§ TASK ITEM: Gather all lines with "Video" from the records.

Records excerpted from a collection:
★ ★ ★
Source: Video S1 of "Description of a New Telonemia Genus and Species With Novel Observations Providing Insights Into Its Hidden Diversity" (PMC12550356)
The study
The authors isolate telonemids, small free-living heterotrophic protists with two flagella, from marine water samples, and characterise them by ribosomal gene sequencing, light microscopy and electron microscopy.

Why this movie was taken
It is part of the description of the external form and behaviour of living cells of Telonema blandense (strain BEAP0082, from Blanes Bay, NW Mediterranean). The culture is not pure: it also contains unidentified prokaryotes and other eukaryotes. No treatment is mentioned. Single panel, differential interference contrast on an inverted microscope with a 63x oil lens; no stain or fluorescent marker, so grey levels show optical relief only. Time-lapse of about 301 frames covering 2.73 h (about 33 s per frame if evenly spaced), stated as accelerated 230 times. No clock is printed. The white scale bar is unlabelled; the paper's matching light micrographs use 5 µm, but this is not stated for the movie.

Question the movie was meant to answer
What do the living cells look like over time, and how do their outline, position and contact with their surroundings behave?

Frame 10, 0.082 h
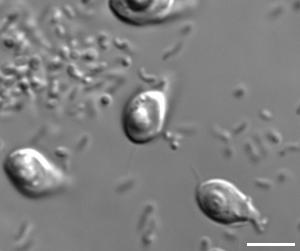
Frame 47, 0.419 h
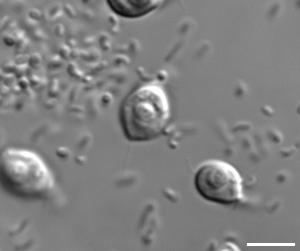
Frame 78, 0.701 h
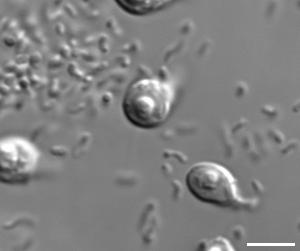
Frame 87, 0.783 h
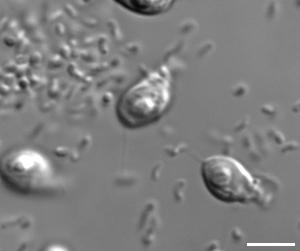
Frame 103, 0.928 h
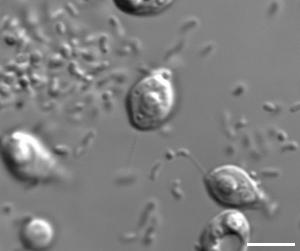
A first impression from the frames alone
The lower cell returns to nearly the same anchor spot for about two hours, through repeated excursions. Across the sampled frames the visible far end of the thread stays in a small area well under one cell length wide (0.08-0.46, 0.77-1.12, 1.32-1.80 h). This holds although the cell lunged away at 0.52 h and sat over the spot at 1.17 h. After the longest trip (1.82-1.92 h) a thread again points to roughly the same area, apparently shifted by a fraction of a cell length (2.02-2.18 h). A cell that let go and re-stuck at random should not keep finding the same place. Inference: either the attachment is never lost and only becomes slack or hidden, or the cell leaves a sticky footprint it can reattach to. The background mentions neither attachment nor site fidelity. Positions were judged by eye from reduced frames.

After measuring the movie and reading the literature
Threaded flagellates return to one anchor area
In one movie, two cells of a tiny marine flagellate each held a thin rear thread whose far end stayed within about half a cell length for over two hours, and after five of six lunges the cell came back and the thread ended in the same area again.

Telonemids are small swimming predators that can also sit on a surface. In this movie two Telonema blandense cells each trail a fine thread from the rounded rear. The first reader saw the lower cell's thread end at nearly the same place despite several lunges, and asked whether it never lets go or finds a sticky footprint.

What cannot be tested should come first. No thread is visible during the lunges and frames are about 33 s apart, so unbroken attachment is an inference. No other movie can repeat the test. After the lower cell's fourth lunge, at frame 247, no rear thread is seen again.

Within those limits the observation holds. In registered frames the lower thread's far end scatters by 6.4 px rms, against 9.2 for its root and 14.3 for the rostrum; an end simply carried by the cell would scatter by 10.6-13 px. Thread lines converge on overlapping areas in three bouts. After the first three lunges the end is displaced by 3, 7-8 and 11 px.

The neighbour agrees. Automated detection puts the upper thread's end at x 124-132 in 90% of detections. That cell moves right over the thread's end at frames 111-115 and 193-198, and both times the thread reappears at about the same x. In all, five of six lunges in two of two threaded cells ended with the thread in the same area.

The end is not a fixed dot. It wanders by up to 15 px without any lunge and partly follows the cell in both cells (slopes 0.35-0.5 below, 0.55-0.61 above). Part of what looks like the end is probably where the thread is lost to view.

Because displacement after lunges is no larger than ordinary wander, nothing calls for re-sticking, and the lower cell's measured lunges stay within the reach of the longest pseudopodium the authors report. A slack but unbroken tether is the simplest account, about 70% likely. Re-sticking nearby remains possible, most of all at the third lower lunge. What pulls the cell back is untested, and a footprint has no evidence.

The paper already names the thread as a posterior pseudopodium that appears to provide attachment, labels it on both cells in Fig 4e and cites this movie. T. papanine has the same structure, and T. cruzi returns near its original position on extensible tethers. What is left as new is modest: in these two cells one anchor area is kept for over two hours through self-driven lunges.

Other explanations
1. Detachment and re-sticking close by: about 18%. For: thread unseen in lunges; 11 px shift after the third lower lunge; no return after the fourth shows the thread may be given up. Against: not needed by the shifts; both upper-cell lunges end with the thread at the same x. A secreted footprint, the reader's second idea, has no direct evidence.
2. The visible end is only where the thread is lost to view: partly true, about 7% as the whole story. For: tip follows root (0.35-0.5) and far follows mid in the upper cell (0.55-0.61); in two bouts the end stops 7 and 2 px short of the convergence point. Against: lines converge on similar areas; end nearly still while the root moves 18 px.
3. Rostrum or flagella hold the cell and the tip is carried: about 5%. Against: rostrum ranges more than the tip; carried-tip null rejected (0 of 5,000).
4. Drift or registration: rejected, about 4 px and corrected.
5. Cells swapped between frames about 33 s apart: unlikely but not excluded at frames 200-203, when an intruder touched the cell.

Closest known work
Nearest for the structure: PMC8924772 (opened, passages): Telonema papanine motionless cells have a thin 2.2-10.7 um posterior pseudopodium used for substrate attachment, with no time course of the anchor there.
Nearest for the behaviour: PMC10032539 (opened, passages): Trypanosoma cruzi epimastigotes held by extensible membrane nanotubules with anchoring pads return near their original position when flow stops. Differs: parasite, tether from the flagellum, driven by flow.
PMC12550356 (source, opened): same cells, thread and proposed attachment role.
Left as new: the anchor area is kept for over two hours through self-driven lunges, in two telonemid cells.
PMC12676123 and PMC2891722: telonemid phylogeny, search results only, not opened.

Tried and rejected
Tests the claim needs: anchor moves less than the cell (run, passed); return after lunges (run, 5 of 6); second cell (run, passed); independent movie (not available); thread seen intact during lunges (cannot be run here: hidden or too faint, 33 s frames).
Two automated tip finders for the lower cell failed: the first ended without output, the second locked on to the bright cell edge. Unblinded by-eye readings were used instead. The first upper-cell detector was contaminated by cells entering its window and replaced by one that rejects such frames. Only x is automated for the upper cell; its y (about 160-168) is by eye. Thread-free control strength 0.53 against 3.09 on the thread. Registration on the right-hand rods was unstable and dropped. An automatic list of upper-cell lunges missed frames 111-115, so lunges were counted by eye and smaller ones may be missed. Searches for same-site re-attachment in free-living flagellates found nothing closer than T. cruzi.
★ ★ ★
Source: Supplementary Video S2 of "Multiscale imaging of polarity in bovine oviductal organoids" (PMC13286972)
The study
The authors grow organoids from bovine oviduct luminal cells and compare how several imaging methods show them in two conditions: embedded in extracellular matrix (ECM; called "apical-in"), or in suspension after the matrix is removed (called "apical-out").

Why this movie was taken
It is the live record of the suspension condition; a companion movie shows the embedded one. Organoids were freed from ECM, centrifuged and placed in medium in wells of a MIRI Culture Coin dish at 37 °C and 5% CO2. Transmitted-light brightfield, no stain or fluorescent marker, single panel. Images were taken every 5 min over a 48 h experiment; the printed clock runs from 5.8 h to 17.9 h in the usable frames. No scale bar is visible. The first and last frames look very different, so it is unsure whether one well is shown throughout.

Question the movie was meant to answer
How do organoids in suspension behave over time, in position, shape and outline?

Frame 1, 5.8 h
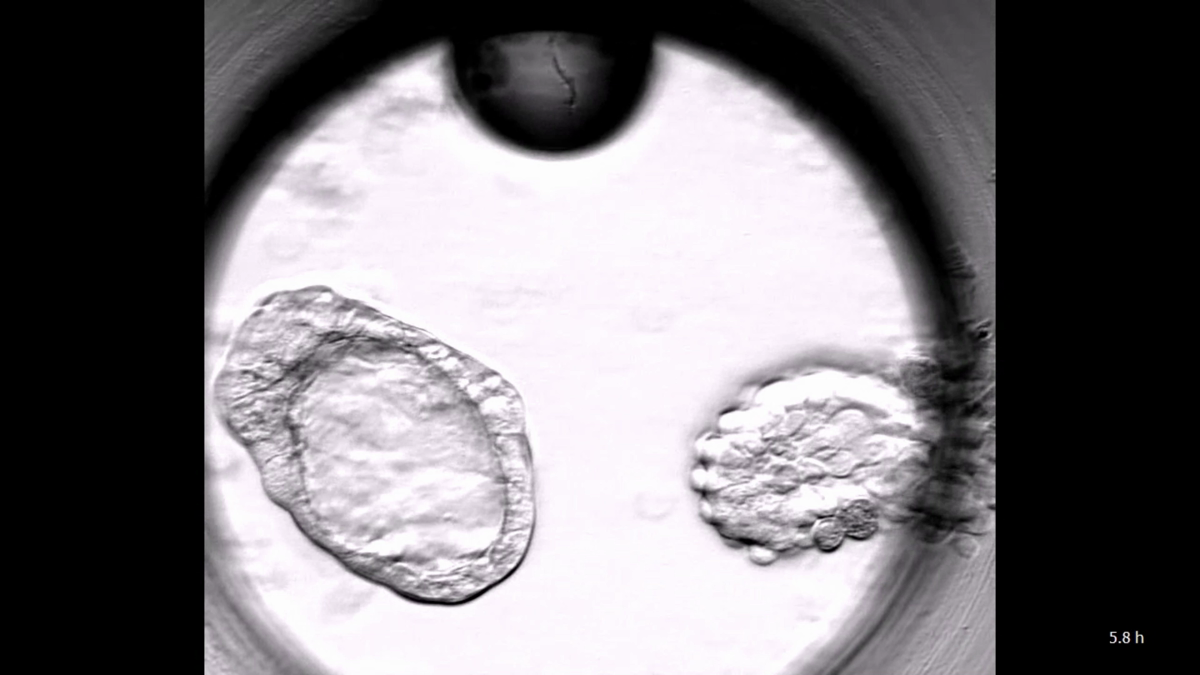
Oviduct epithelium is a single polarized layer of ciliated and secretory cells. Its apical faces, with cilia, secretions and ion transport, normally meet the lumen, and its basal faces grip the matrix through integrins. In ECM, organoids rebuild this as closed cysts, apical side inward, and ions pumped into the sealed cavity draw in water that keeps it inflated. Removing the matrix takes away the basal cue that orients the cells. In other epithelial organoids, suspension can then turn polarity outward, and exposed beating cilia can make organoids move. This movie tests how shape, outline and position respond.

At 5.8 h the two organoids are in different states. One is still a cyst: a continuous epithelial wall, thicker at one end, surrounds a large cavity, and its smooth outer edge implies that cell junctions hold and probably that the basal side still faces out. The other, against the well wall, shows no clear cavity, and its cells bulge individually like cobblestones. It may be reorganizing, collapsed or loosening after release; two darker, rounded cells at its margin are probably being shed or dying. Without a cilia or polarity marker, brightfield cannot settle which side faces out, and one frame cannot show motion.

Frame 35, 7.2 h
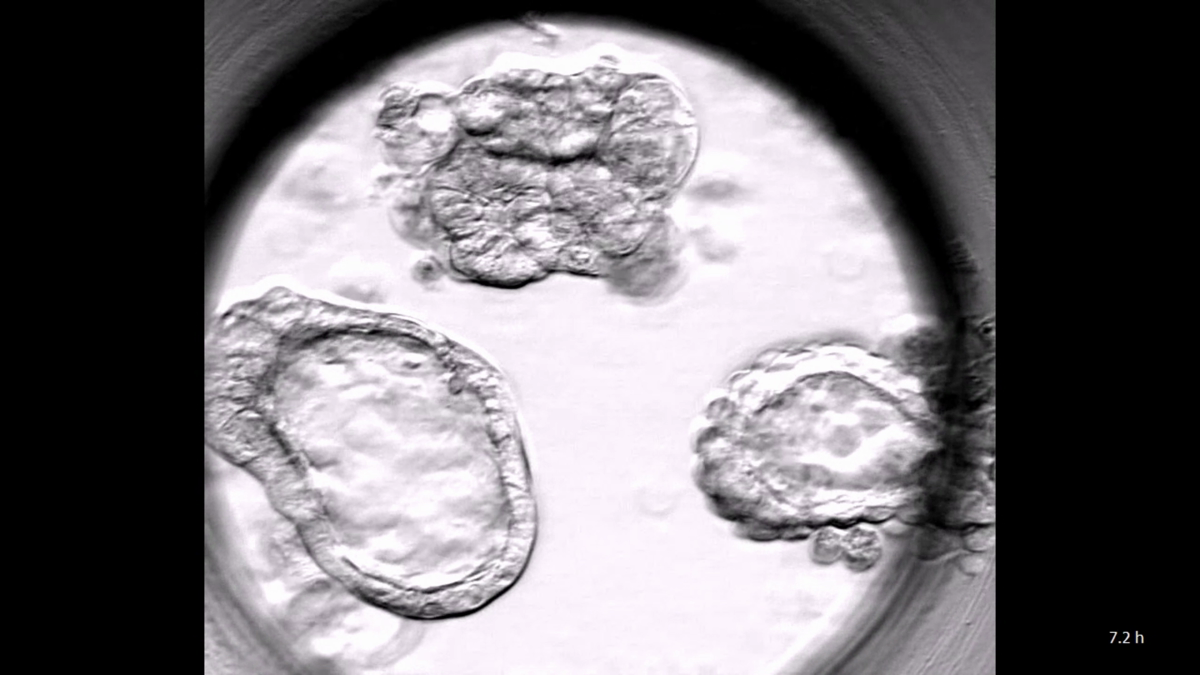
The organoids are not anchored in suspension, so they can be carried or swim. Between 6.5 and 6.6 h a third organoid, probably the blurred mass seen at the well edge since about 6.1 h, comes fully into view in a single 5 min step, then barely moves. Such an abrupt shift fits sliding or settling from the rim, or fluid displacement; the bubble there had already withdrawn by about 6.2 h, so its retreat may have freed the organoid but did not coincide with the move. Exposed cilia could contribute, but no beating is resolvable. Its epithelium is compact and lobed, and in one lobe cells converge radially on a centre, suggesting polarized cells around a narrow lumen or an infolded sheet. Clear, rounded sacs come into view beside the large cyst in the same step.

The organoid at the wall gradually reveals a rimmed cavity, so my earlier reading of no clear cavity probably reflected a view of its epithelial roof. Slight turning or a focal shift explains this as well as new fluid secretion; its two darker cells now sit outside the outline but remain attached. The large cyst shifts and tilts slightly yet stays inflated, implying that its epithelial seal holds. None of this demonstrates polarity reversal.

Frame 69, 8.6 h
★ ★ ★
§ WRITTEN SOLUTION:
Source: Video S1 of "Description of a New Telonemia Genus and Species With Novel Observations Providing Insights Into Its Hidden Diversity" (PMC12550356)
Source: Supplementary Video S2 of "Multiscale imaging of polarity in bovine oviductal organoids" (PMC13286972)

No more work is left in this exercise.